On Aug 5, Modi’s government revoked Article 370 and other related provisions, passing a new law to reorganise Jammu and Kashmir.
Simultaneously, it locked the region down, detaining thousands of people, imposing movement restrictions and enforcing a communications blackout.
The state of around 12.5 million people will be bifurcated into two federally-administered territories on Oct 31 (today), with the Jammu region and Kashmir valley comprising one and the Buddhist-enclave of Ladakh forming the other.
Headed by a lieutenant governor appointed by India, the new Union Territory of Jammu and Kashmir will have its own elected assembly with a five-year term, but most powers will be retained by New Delhi.
Ladakh, a windswept and high-altitude desert region that borders China, will be under the federal government’s direct administration with its own lieutenant governor.
Culturally, religiously and ethnically different from the Kashmir Valley, many Ladakhis have long wanted their land to be recognised as a separate union territory.
Ladakh’s two districts — including Kargil, where India and Pakistan fought a short war in 1999 — were already run by “hill councils”, giving them more autonomy than other parts of Jammu and Kashmir state.
On Thursday, Ladakh will separate entirely, with some hoping it will bring more development to the remote province. And on cue, the federal government this month said it would open up parts of Ladakh’s Siachen glacier, the world’s highest battlefield, to tourists.
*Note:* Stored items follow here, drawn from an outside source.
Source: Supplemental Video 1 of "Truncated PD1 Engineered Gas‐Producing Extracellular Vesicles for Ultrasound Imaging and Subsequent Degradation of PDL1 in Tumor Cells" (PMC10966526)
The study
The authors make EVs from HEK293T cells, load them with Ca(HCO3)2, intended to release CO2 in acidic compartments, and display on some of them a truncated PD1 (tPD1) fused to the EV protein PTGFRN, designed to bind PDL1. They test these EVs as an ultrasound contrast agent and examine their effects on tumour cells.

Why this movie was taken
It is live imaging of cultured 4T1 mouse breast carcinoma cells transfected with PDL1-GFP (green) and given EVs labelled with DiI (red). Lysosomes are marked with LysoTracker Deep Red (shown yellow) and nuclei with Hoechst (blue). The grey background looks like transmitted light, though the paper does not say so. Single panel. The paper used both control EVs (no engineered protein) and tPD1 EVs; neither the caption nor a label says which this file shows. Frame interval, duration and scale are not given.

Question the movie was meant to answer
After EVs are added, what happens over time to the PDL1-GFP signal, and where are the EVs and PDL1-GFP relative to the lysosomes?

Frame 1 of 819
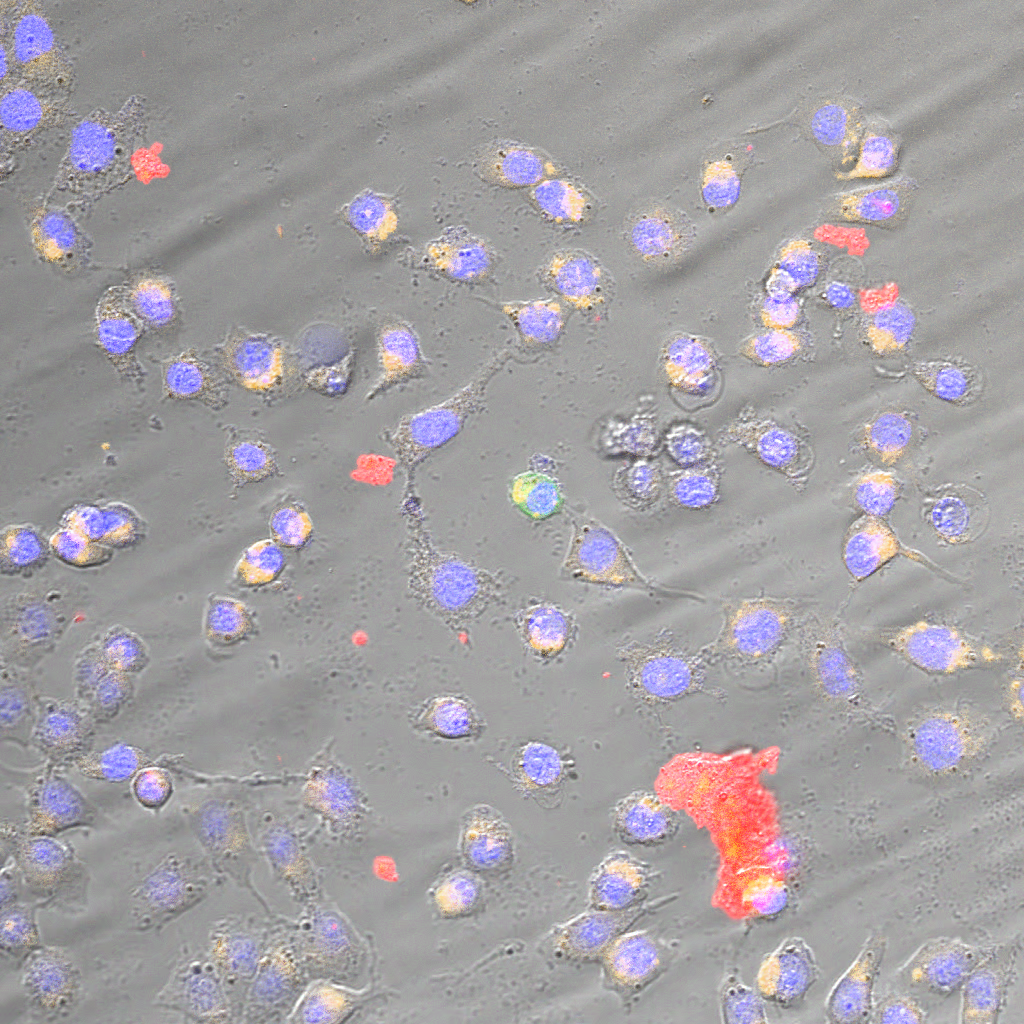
These are 4T1 breast carcinoma cells, loosely spread, most with acidic lysosomes that LysoTracker shows clustered on one side of the Hoechst-stained nucleus. PDL1 is a membrane protein that tumour cells use to engage PD1 and restrain T cells. From other work, it cycles between the surface and endosomes, and CMTM6 helps keep it from being degraded in lysosomes [PMC12153565]. The experiment asks whether EVs, once bound and endocytosed, change that balance; a tPD1 EV could in principle carry PDL1 inward with it, whereas a control EV should lack that specific grip.

At the start, only one cell near the centre is clearly PDL1-GFP positive. Its GFP follows the cell edge, consistent with surface PDL1, and also lies over the lysosome-rich side of the nucleus, where a flat projection cannot separate overlap from delivery. A small granular fragment, probably cell debris, sticks to its outer edge. Most DiI is outside cells in clumps, one larger than a cell and pressed against two nuclei; one cell at the upper right already carries a DiI patch across its nucleus, on or in the cell. Single EVs are too small to resolve, so the clumps are probably EV aggregates or dye precipitate; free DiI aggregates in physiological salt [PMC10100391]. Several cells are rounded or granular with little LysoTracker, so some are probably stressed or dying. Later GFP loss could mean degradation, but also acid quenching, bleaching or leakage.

Post-separation, occupied Jammu and Kashmir will have five representatives in India’s lower house, while Ladakh will send one representative to the parliament in New Delhi.
What does it really mean?
On the ground, the reorganisation will significantly dilute the ability of Jammu and Kashmir representatives to govern their own affairs by making 106 federal laws applicable to the region, including India’s penal code.
More than 150 laws made by the state government will also be repealed, and amendments made in seven other laws. Among those will be provisions that will lift prohibitions on leasing land to persons who are not permanent residents of Jammu and Kashmir.
There has been apprehension, particularly in the Muslim-majority Kashmir Valley, that the scrapping of Article 370 will lead to an influx of outsiders buying land and settling there.
The reorganisation specifies that the Jammu and Kashmir assembly will not be able to make laws on policing and public order, effectively ceding control of the entire security apparatus to New Delhi.